01-04-2022
05:16 PM
- last edited on
02-28-2024
08:35 AM
by
Danny
I do lots of wildlife photography with my R5 and compare it with my fellow photographers who have the same body camera for some reason, I have lots of noise in my images and they don't.
I always shoot with electronic high-speed continuous plus.
Can someone tell me if I have to adjust any settings in the menu?
01-05-2022 10:02 AM
One issue you have is over exposure. Underexposure and even over exposure can expose all sorts of things in an image. Do post an unedited sample. (Don't apply the, "smart sharpening software".)
01-06-2022 08:46 AM
01-06-2022 09:11 AM
Just posted unedited sample above without "smart sharpening software"
01-06-2022 11:14 AM
I am not seeing any extreme amount of noise in that sample. You may be a victim of over cropping in an attempt to try an increase the size of the hummingbird. With a 200mm lens you need to be awfully close to the small bird to get a decent size subject in the frame.

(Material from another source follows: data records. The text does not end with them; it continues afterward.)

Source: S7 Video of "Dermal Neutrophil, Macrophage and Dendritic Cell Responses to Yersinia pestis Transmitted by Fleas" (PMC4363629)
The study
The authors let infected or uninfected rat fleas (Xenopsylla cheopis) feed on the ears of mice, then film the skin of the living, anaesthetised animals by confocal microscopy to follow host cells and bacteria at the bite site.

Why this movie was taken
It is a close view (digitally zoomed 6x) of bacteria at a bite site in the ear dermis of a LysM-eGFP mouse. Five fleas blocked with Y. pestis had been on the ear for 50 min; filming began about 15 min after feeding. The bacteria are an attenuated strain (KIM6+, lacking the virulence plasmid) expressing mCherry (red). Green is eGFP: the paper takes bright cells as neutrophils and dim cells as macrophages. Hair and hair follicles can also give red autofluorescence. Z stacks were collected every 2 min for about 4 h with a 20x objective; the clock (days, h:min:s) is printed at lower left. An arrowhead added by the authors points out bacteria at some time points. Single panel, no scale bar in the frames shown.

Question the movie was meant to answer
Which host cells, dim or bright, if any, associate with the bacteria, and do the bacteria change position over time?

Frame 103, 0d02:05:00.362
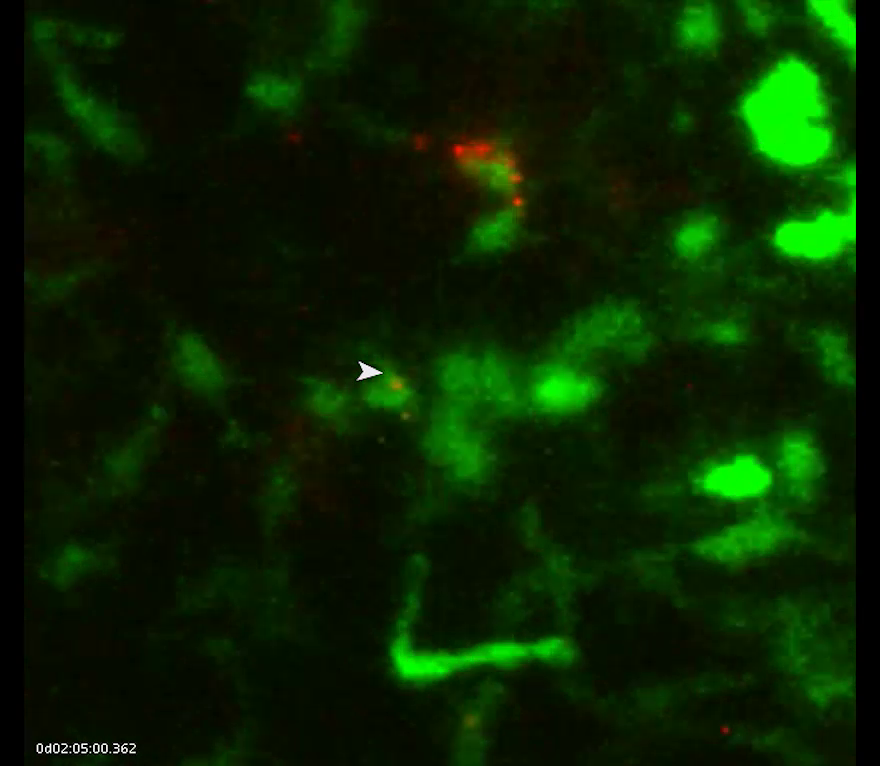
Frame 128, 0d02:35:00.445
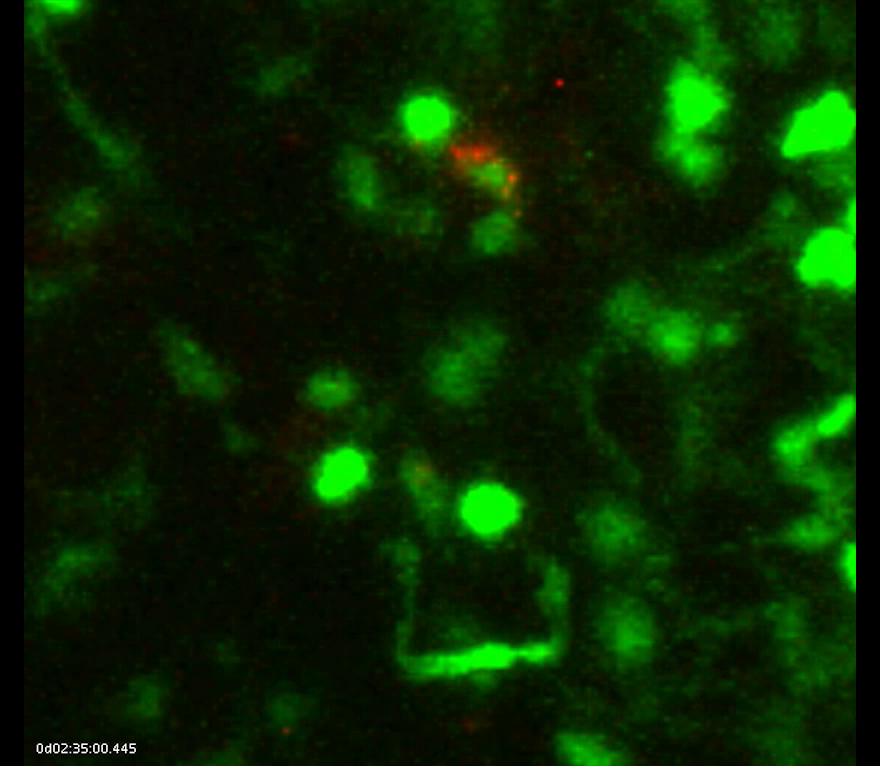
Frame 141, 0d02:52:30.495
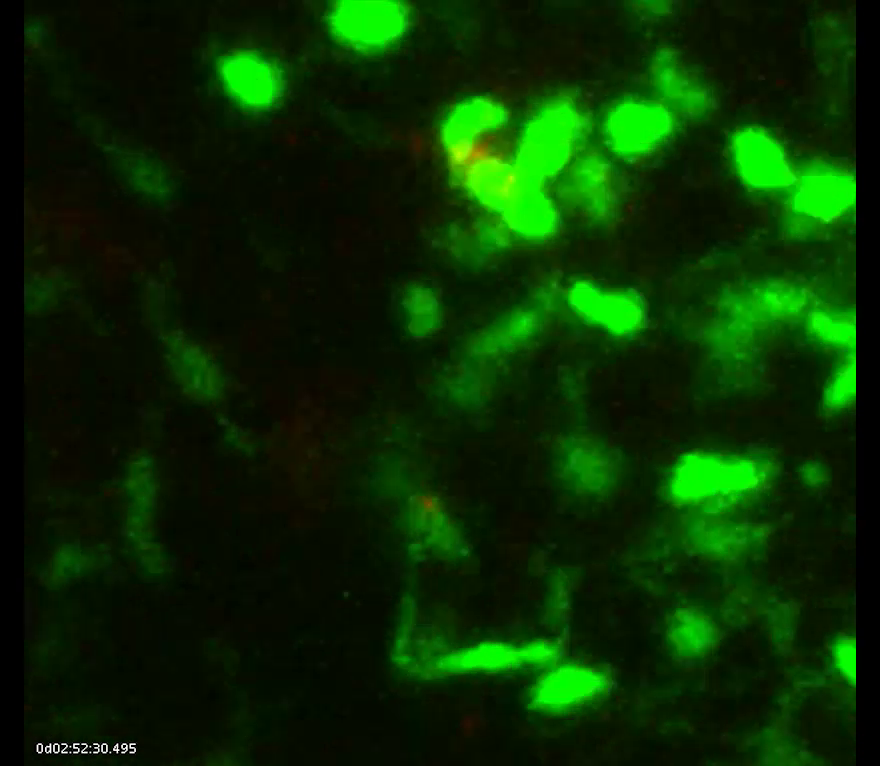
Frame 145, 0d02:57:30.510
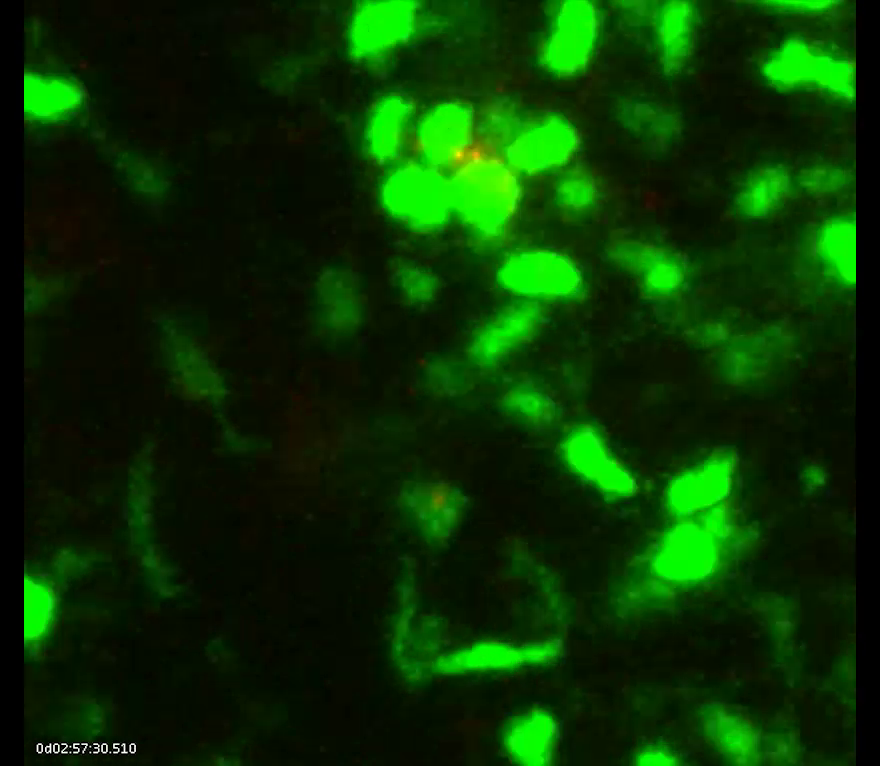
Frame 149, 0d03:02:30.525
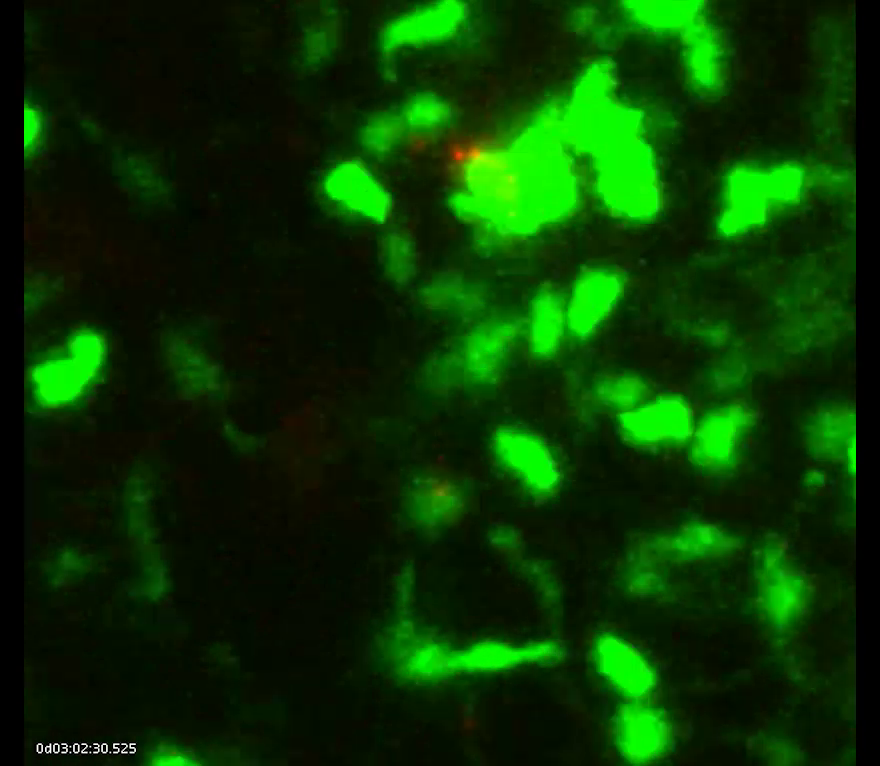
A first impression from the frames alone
Neutrophils repeatedly contact the bacteria-bearing dim cell but leave its cargo, while the stationary deposit is swarmed. Seen: bright cells press on or overlie the carrier at about 1:45, 2:42, 3:30 and 4:00, and mCherry stays with the dim cell each time. Over the same period the deposit, which also overlaps dim cells, draws a persistent swarm. Inference: bacteria inside a mobile phagocyte may be hidden from neutrophils, or too few to trigger a swarm, whereas the deposit may contain exposed bacteria, dying cells or wound signals. Stacked depth could also fake the contacts.

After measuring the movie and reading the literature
Neutrophils pass a bacteria-carrying cell, perhaps by chance
In mouse skin bitten by plague-carrying fleas, neutrophils briefly overlapped one cell carrying a bacterial speck four times and moved on, which cannot be told from chance passage, while the main bite deposit was later covered by a lasting neutrophil cluster of a kind that can also form at a bite with no visible bacteria.

What this movie cannot show comes first. It is a stack shown flat, with one carrier cell, so same-depth contact, whether the bacteria are inside, and any transfer are untested.

What is seen: most red bacteria stay at the bite, but one speck moves off with a dim green cell, taken by the authors to be a macrophage. I tracked it over 56 time points. Bright cells, taken to be neutrophils, come within about 3 um in four brief visits, at about 1:45, 2:40, 3:30 and 4:00, covering 5 time points within 4 um. The red is with the dim cell again afterwards. After the 3:30 visit it is 25% dimmer, inside ordinary variation. The deposit is nearly free of bright cells until about 2:40, then reaches about 90% cover. So the first two visits came before the swarm, and the contrast holds only late.

Does the carrier differ from its surroundings? When its path is moved to 1500 other places, bright cells are near as often (5 time points against a mean of 4.5) and for about as long. A second test against other dim spots leans the other way: 1 new approach in 48 chances against 2.9 expected, and fewer than expected in all nine settings tried. With 0 to 2 events per setting, neither exact chance nor mild avoidance can be established. Dwell time cannot be compared.

Nor does the swarm prove that exposed bacteria are the lure. A compact mass forms in S3, with no visible bacteria (Fig 3B); S2, also without bacteria, gathers only a loose group; S4, with few bacteria, gathers a handful of cells by 2:59. Large swarms occur in 3 of 5 other movies. Yet in Fig 2 transmitted bites score above uninfected ones, so bacteria probably matter in general. Red area at the deposit also stays after swarming, so leaving the cargo is not special to the carrier.

The paper reports the carrier, movement with dim cells in 4 of 7 experiments and with bright cells in 1 of 7, and a possible preference for macrophages. I did not find the visits there. The nearest other paper is sand-fly Leishmania, where parasites away from the swarm show little or no neutrophil association. What is new is four brief overlaps with one cell.

My reading is incidental passage, about 65%; real contact with too small a stimulus, about 20%; true hiding, about 8%. Settling it needs depth views, many carriers, matched dim cells, and a label for extracellular bacteria.

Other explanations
1. Real contact, too few bacteria to hold neutrophils. For: the carrier shows one or two red spots; recruitment appeared to correlate with bacterial number in the paper (Fig 2); S4, low dose, has no large swarm by 2:59. Against: no depth; S3 swarm without visible bacteria; one low-dose experiment in Fig 2 scores about 2.3, like a moderate one. About 20%.
2. Bacteria hidden inside the phagocyte. For: red moves with the dim cell for over 2 h, so inside or firmly attached; the dim-spot test leans to fewer approaches; macrophage shelter is known for a fungus. Against: visits not distinguishable from chance by the moved path; internalisation and same depth unshown; red also largely stays in the swarmed deposit. About 8%.
3. Part of the cargo taken by a neutrophil between time points. For: red lies over a bright cell at frame 134; 25% drop after frame 174. Against: the drop is within ordinary variation; no red seen in the departing cells. About 5%.
4. Display artefact. Green saturates and frames are duplicated, but the focus is separate in the red channel. About 2%.

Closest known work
PMC4363629 (source, opened): same movie; carrier and deposit association reported, visits not analysed.
PMC7660907 (opened, passages): the nearest other paper. Sand-fly-transmitted Leishmania in mouse ear: parasites away from the neutrophil swarm show little or no neutrophil co-localisation, those near it are often taken up. Same: place relative to the swarm decides association. Differs: a parasite, and neutrophil-to-macrophage transfer. Left as new: only four brief overlaps with one moving Y. pestis-bearing cell.
PMC6010348 (opened, passages): macrophages shelter fungal conidia from neutrophils in zebrafish; shelter is tested there, not here.
PMC8648768 (opened, passages): commentary on swarm control; cites the macrophage cloaking paper, which I did not open.
PMC5965455, PMC7184738: abstracts only; neutrophil response and microbe size or clusters.

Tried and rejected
S7 as an enlargement of S5: weak, unmatched template peaks and clocks differing by milliseconds (01:05:00.187 v .182), so separate recordings. Other red foci as controls: isolated focus near at 1 time point, but faded; bottom focus near at 5 (runs 1, 2, 2), but faint and beside the bright L-shaped structure; two foci near the deposit swarmed (32 and 29 time points). Confounded, not counted. First null included the deposit: obs 4, mean 5.8. The first deposit box was misplaced and replaced. Integrated deposit red in a check rises over time and the deposit centroid shifts with it; discarded as contaminated by green cells.

When I shoot hummers I am about 20 to 30 feet away. This is my setup a 1DX with a Sigma 150-600mm Sport super zoom lens.
I caught this somewhat annoyed hummingbird chasing off a bee from the feeder.
With the big 600mm lens it doesn't require as much cropping to get a reasonable sized subject in the frame but it still does require a fair amount. Solution crop less with a bigger lens and see less noise.
01-06-2022 12:29 PM
Got it! I know looking at a he new RF100-400 2.8. Looks amazing!
Than you for the tip. 😊
02-28-2024 08:30 AM
Hello Peter, I shoot wildlife on an R5 with a RF 100-500 lens. Usually I get sharp, low noise images I am very happy with. But this most recent time I did some shooting I feel that the images are not as crisp. I'm wondering if something happened to the camera. If I upload a couple of good (taken previously) and bad (most recent) raw files, could you please help me understand what may be happening. Thank you.
02-28-2024 09:21 AM
Upload to Google Drive and share, or WeTransfer.
Put the link here.
02-28-2024 10:25 AM
Thank you Peter. I have uploaded 4 files to Google Drive at:
https://drive.google.com/drive/folders/1LVfkYER9bsZf77L-cUTBp7D6HFvWurHP?usp=sharing
Good Image - 1.CR3
Good Image - 2.CR3
Bad Image - 1.CR3
Bad Image - 2.CR3
02-28-2024 10:51 AM - edited 02-28-2024 11:06 AM
Heat distortion is my guess, so not a problem with your equipment.
You have some hot pixels visible in daylight, so perform a sensor cleaning via the camera menu to remove them. Perhaps more visible due to camera temperature.
02-28-2024 12:06 PM
I hope some of this might help.
The differences I noticed between bad image 1 and good image 1 include camera temperature as Peter mentioned. It seems to me that with my EOS R5, noise increases rapidly as camera temperature increases. I have read that for CMOS sensors, thermal noise doubles for each 6 degree C increase in temperature, so one might expect bad image to have roughly 4 times the noise as good image. For a camera with IBIS, cooling the sensor chip is more difficult.
Camera settings that seem to me to increase noise include enabling auto lighting optimizer or enabling peripheral illumination correction. Those are easily done later in Canon DPP software.
Camera temperature seems to stay lower for me if I close the live view screen and in power settings have the viewfinder turn off quickly.